Paradoxically, not only was Indira Gandhi hailed as the epitome of secularism but even eulogised by the secular-liberal establishment. She declared India had a big enough Muslim population to be represented at Islamic forums and sent her representative to attend the Islamic countries' summit at Rabat in 1974. That did not seem to anger the secular establishment. That the Organisation of Islamic Conference did not accept India's application to be admitted is another matter. The then Prime Minister could achieve her domestic agenda of projecting herself as the champion of the minorities.

The last 40 years' history of the Congress is full of instances of its communal approach, followed by a quiet silence on the part of the secular-liberals who target the BJP specifically for anything and everything. Rajiv Gandhi's infamous response to the Supreme Court order imposing the obligation of maintenance on Muslim husbands vis-a-vis their divorced wives, is by now part of history. At least some Muslim leaders like Arif Mohammad Khan protested against the throwback to Islamic orthodoxy.

But, in the end, Rajiv Gandhi-supposedly with his technocrat's outlook-let the liberal opinion within Islam die down. Without losing time, he also sought to balance it with his great solicitude for the Ram Mandir in Ayodhya, and the whole drama of the Government-sponsored shilanyas is too deeply etched in our memory to be forgotten. His aim was to gain a toehold in the rising Ram Mandir movement as well as in Muslim orthodoxy. However, he did not succeed.

Throughout the Nineties, the then Congress Prime Minister PV Narasim-ha Rao, through his hatchet man Chandraswami, sought to set up a rival organisation of Hindu Sants to divide the Ayodhya movement. He also sought to float an organisation of Imams. This downright communal agenda did not click. But the secular-liberal establishment had no word of condemnation for the Government dabbling with essentially religious organisations and trying to buy support among them by using public funds.

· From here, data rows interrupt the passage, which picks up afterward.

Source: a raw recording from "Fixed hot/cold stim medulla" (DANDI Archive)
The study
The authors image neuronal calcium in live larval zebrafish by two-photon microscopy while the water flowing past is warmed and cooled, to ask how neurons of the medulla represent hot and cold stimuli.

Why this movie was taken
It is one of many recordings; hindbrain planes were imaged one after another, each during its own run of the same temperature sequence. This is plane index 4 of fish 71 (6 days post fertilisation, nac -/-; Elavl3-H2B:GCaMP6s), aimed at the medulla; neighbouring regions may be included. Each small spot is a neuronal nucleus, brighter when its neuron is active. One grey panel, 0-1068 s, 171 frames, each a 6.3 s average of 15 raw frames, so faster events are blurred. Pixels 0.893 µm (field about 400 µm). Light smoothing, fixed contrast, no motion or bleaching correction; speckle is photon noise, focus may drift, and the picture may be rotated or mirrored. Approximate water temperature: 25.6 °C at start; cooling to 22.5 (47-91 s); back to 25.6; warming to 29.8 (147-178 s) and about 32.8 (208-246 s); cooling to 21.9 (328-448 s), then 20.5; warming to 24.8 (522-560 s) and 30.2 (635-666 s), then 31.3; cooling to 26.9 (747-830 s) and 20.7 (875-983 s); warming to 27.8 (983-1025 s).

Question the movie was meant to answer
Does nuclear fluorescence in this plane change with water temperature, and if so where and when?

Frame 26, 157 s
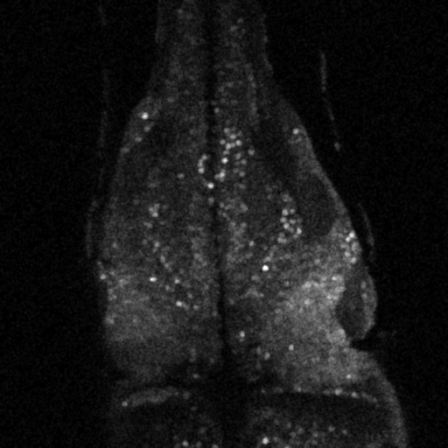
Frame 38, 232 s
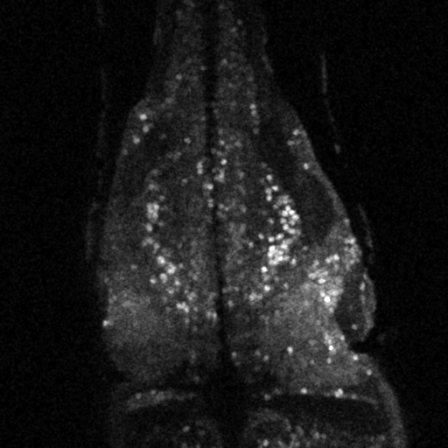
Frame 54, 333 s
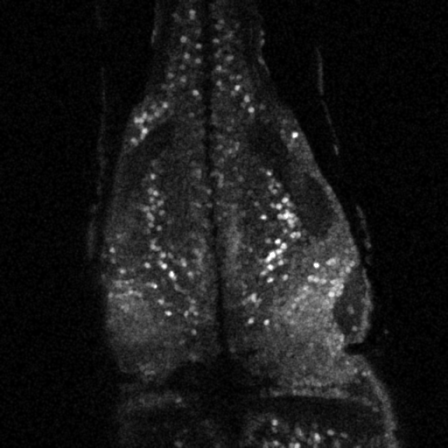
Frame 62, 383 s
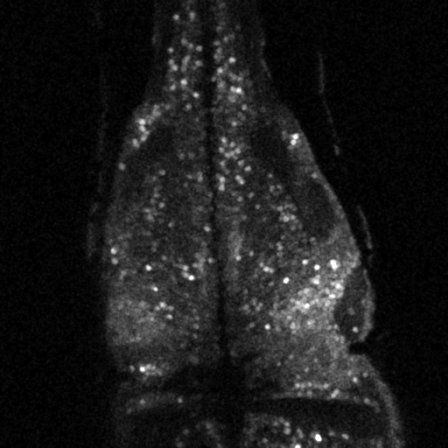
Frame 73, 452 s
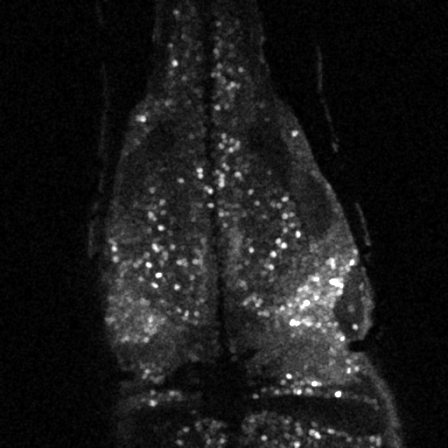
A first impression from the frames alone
The same sparse chain of single neurons returns in all three coolings. Seen: the close-ups at 57-88, 452-515 and 911-942 s show about five or six isolated nuclei in nearly the same relative positions, like beads on an arc. The chain is much weaker at 383-396 and 854 s, at intermediate temperature. The notes matched the anatomy and populations; here the match appears to be cell by cell. Inference: a small, fixed cold ensemble interleaved with a denser warm population, rather than random recruitment. The plane cycles with temperature, so the chain may partly reflect a recurring depth.

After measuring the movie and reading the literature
Same cold-phase neurons return, but focus shifts too
In one zebrafish larva the same six hindbrain nuclei reappear in all three coolings, but the picture also appears to change depth when the water switches between cooling and warming, and only two of the six are clearly brighter in cold than in mild water when closely matched pictures are compared.

The limits come first. This is one plane in one fish, with no z-stack, so axial movement cannot be measured. The second mild period is poorly matched in anatomy to the coolings. The exact cells cannot be tested in the other movies.

The pattern itself is real: 6 of 6 beads appear in 3 of 3 coolings. Arc images correlate at 0.92-0.94, and 7-10 of 12 bright spots coincide, against at most 4 after random shifts. It is not special to the arc; other regions repeat at 0.80-0.92. In other movies repetition is good in three of five and weak in both fish 76 planes.

The chain is not simply a cold ensemble. Dim anatomy alternates with the cooling or warming phase, largely independently of temperature. At frames 83-84, at 20.7 C, three beads lose half or more of their brightness, 36 of 300 nuclei dim and 14 brighten together, and the anatomy jumps. A shift of the imaged layer is the best inference, so part of the sparse cold chain and dense warm population probably lies at different depths. Its cause is untested. Only this switch is cleanly abrupt; others are graded, borderline or mixed with the global event. Temperature-linked z-drift imitating activity has been described in larval zebrafish (PMC8996001).

The decisive test compared cold with mild frames only where anatomy matched as well as it does between coolings. In 127 such pairs, bead (285,244) was brighter in cold in 127 and (299,232) in 125; the other four managed 56-102. Both tuned nuclei are among 8 of 300 meeting a stricter three-cooling criterion, against a null 95th percentile of 5. Pairs share frames and draw on two mild periods, so the evidence is strong for these two spots but not a population estimate.

Evidence against: both positions are fairly bright at about 25 C in the warming state, (299,232) as bright as in cold; all six are bright again at 30-32 C; and slow anatomical change accompanies the third cooling. A second nucleus at another depth could explain the first two. Response to flow, cooling direction or movement rather than temperature is not excluded.

Processing matters. The 6.3 s averages can blend two depths or hide fast decay, and no motion correction was applied to the movie, so the excerpt could have produced part of the apparent on/off contrast. It would not readily produce the two-cell difference in matched frames. What remains new is small: two of six nuclei are brighter in cold than in mild water beyond a focal-state confound. No source paper was found.

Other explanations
Rival 1: fixed cold-only ensemble of all six (about 7%). For: recurrence 3 of 3. Against: only 2 of 6 separate cleanly in matched pairs; all six positions have local maxima and are bright at 30-32 C in the same broad state, though that match is poorer (local r 0.87-0.92).
Rival 2: recurring depth only, no cold response (about 17%). For: state changes; one mild period unmatched; slow anatomical drift during the third cooling (0.993->0.980); both tuned positions are bright at about 25 C in the warming state. Against: 127/127 and 125/127 strict pairs; frames 133-140 match cold epochs locally at 0.95-0.96 versus 0.96-0.97 between coolings, yet (285,244) is 19 v about 150.
Rival 3: the one-frame drop at 83->84 is neural decay, not movement (about 10% for that event). For: 6.3 s averages can contain a real decay. Against: simultaneous gains, altered dim anatomy, little logged temperature change.
Rival 4: random recruitment, noise or bleaching (<1%): overlap 7-10 v null maximum 4.

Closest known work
Nearest: PMC8996001 (relevant passages opened), larval zebrafish two-photon imaging of pretectum and hindbrain under gradual cooling. Same: temperature-linked z-drift, attributed to an aluminium stage (3.45 um per C) and possibly swelling, with a warning that it may mimic changed firing; also a calcium surge on cooling. Different: anaesthesia and vision; here the state follows flow phase and individual nuclei are compared over three coolings. What is left as new: two nuclei in one fish that remain cold-brighter after matching, a modest descriptive addition.
PMC7318612 (passages opened): axial shifts of microns cause false signals in mouse imaging, correctable with a reference volume.
PMC13121368 (passages opened): CaMPARI2 activity mapping to sound; cites preoptic thermal navigation only.
PMC4123881 (abstract only): dorsal-horn neurons mapped by skin stimulus in mouse.

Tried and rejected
In-plane drift alone: registered (mostly within 4 px, up to about 8 in the sampled frames), chain remains. Random recruitment: rejected. Uniquely reliable chain: rejected. Hand-picked warm positions in a check were partly off-centre and not used. Peak script printed nothing, rerun as 18. Regression within the cooling state gave cold terms for several beads but also hot terms, with collinear drift; no weight placed on it. Claim of matched tuning in all three episodes: withdrawn, because the second mild period is not depth-matched. Claim that every switch is abrupt: rejected. Of the switches, 83->84 is clear; 158->159 (46 losses, 10 gains) is confounded by decay of the global event; 17->18 has 12 losses (below the 95th percentile of 15) and 11 gains (above 10); 43-46 and 122-124 are graded. Population U-shape: rejected.

The experience with the interference in Punjab clearly brought home one aspect of such meddling; it only leads to competitive militancy among rival religious bodies. But the recent interference in the SGPC elections shows that the Congress has, like the Bourbons, learnt nothing and forgotten nothing.

When it comes to social reforms, the Congress has been, from the days of the Khilafat movement, on the side of orthodoxy for Muslims and forcible reforms for the Hindus. Jawaharlal Nehru was insistent on Hindu code reform; he did not lift a finger when it came to implementing the constitutional directive for a single civil law of marriage and inheritance, lest some communities were affronted.

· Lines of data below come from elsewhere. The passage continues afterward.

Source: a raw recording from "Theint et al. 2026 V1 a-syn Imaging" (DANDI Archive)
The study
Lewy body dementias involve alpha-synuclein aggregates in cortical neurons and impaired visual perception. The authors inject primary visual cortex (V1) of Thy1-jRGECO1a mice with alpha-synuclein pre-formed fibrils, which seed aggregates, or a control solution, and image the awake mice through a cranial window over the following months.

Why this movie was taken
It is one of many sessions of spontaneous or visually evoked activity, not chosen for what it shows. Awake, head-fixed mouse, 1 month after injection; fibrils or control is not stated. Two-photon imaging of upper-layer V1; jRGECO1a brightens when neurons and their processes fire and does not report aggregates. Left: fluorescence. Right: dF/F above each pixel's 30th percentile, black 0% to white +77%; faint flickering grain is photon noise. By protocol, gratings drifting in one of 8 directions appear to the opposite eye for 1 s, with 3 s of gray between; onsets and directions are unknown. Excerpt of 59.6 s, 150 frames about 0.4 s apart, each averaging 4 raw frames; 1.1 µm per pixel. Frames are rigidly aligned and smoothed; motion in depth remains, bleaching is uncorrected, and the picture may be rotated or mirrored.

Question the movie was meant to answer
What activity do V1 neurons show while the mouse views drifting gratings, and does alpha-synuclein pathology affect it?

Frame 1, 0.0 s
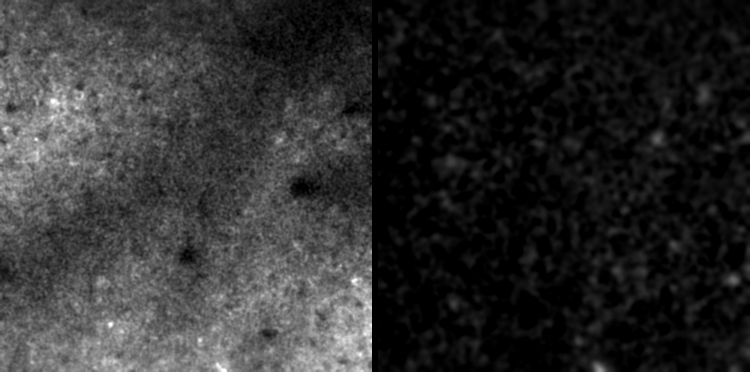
The tissue is upper-layer primary visual cortex in an awake mouse, a felt of dendrites and axons around pyramidal cell bodies, fed by small vessels. In Thy1-jRGECO1a lines the indicator sits mainly in pyramidal neurons [PMC6181368]. When these cells spike, or their dendrites are strongly driven, calcium enters through voltage-gated channels (and NMDA receptors at synapses) and binds jRGECO1a. Its signal halves within about 0.11-0.18 s after a visual response in these lines [PMC6181368], so a brief burst can be almost gone one 0.4 s frame later. Thalamic input and local recurrent circuits normally make many V1 cells prefer particular grating directions, so each stimulus should recruit a different subset. The study asks whether seeded alpha-synuclein, which can disturb presynaptic function, alters that recruitment; this mouse's treatment is unknown.

Fluorescence is dominated by neuropil, but many faint rings are set in it, as expected of cell bodies whose indicator is kept out of the nucleus, so the plane probably runs through layer 2/3 somata. The larger dark gaps are probably vessels in cross-section, the small ones unlabelled cells or nuclei, and the broad dim band is probably the shadow of an overlying vessel.

At this moment the population is near baseline. The clearest signal comes from an elongated structure cut by the field's edge, probably a cell or thick process already active. Elsewhere only faint patches rise above photon noise, so few cell bodies are firing.

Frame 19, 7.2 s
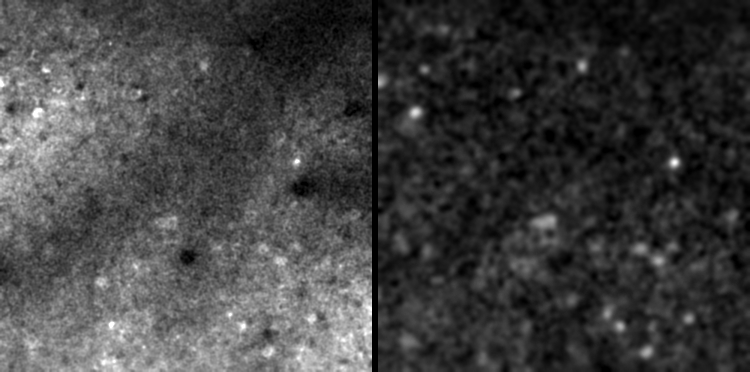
V1 neurons fire in brief bursts with changing membership, and twice about ten of them are active together. Three cells brighten at 0.8-1.2 s and fade by 2.4 s, when a different neuron is brightest. At 2.8 s about a dozen sources are lit, several of them clustered on one side of the field, and most fade within a second. After a quieter spell another dozen, nearly all different cells, are raised at 7.2 s. The active spots are roughly 10 µm wide and some are rings, as when the indicator is kept out of the nucleus.

The elongated structure at the field's edge dims by 1.2 s and is lit again at 3.6-4.4 s. That spacing matches the 4 s stimulus cycle, although one repeat proves little.

Neuropil between the cells is also raised at 7.2 s, after the whole field had dipped by about a tenth at 6.0 s. Shared synaptic drive to many dendrites and axons, following a pause in it, could do this, since indicator this fast can follow such swings; a change in arousal is another possible cause, and a small shift in focus cannot be excluded. Without stimulus times, neither tuning nor a synuclein effect can be inferred.

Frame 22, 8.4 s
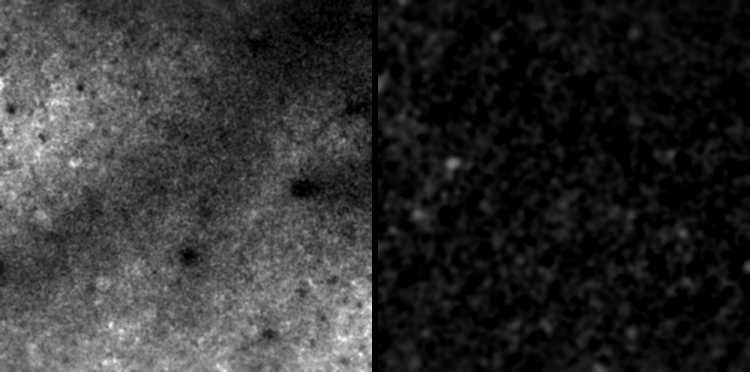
The group of cells active at 7.2 s falls quiet within about a second, and a different neuron takes over. By 7.6 s only a few members remain, dimmer than before. At 8.0 s a previously quiet cell outside that group, in the densely labelled region, brightens sharply, then loses about a third of its signal by 8.4 s, while a fainter neighbour stays weakly raised. A brief burst of spikes followed by calcium clearance explains the fast rise and partial decay. The strongly lit spot beside the dark vessel vanishes in 0.4 s, which also fits a burst, because the signal in these mice can halve in under 0.2 s.

The neuropil falls at 7.6 s, rises again at 8.0 s and falls by 8.4 s across the whole field. Two volleys of input to axons and dendrites could produce this. It comes about 4 s after the milder field-wide rise at 3.6-4.0 s, as a stimulus response should, but so few cycles leave arousal or a small focus shift open.

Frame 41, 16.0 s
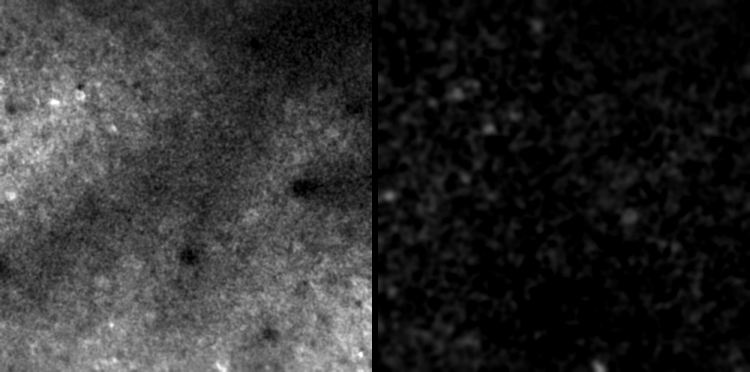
Small groups of neurons take turns firing. At 10.0 s a ring-shaped cell brightens, and it is still faintly lit at 10.8 s. At 12.0 s a neighbour about 25 µm away turns on and stays raised until 14.4 s, outlasting several cells that flash together around it at 12.4 s; about ten scattered sources are lit at 13.6 s. By 14.8 s different cells and some neuropil are raised on that side. The strongest firing then comes from two cells in the densely labelled region: both are bright at 15.2 s, one is gone by 15.6 s, and the ring-shaped one beside a small dark gap holds its signal until 15.6 s and is faint by 16.0 s. Repeated spikes in one cell and a single burst in the other would explain the difference.

The neuropil rise at 14.8 s is local, so clustered synaptic input is plausible. The field-wide dips at 9.6, 12.8 and 14.0 s may be pauses in that input; nothing seen identifies their cause.

The elongated structure at the field's edge is faint at 8.8 s, bright at 12.0-12.8 s and again by 16.0 s. With its earlier lit periods at 0.0 and 4.0 s, that makes five about 4 s apart and about a second long, as gratings would be. This now favours visual drive, though the stimulus times are still unknown.

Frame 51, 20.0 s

That communal distinction in applying the same principles of liberalism and humanism persists to this day. The culture is spread over the entire secular-liberal establishment. For instance, State Governments have taken over and managed Hindu temples and institutions. That is done in the name of proper management of their revenues and properties, including the upkeep of the historic value of these temples. But just suggest that similar takeovers should be imposed with regard to the properties of mosques and churches, and you will have the secular-liberal establishment barking at you and political parties staging dharnas and calling for bandhs. Yet it is public knowledge that wakfs are generally mismanaged and their property alienated.

Many people shed tears over the conditions in the refugee camps of Ahmedabad recently; no one was available to even write about the plight of the Kashmiri Pandits, displaced from their homes, deprived of their properties and now living as refugees in their own country. None of these numerous secular-liberal establishments or their academics in universities sheds a tear over the displaced Pandits.

In our country, there is a law against communalism and against promoting communal hatred. Yet against the spirit of the Constitution, intellectual ghetto-dwellers say that these laws apply selectively. Some can get away with any wrong so long as their political label and communal identity are of the right type; some cannot if their label and identity happen to be Hindu. If this is not hypocrisy, then what is?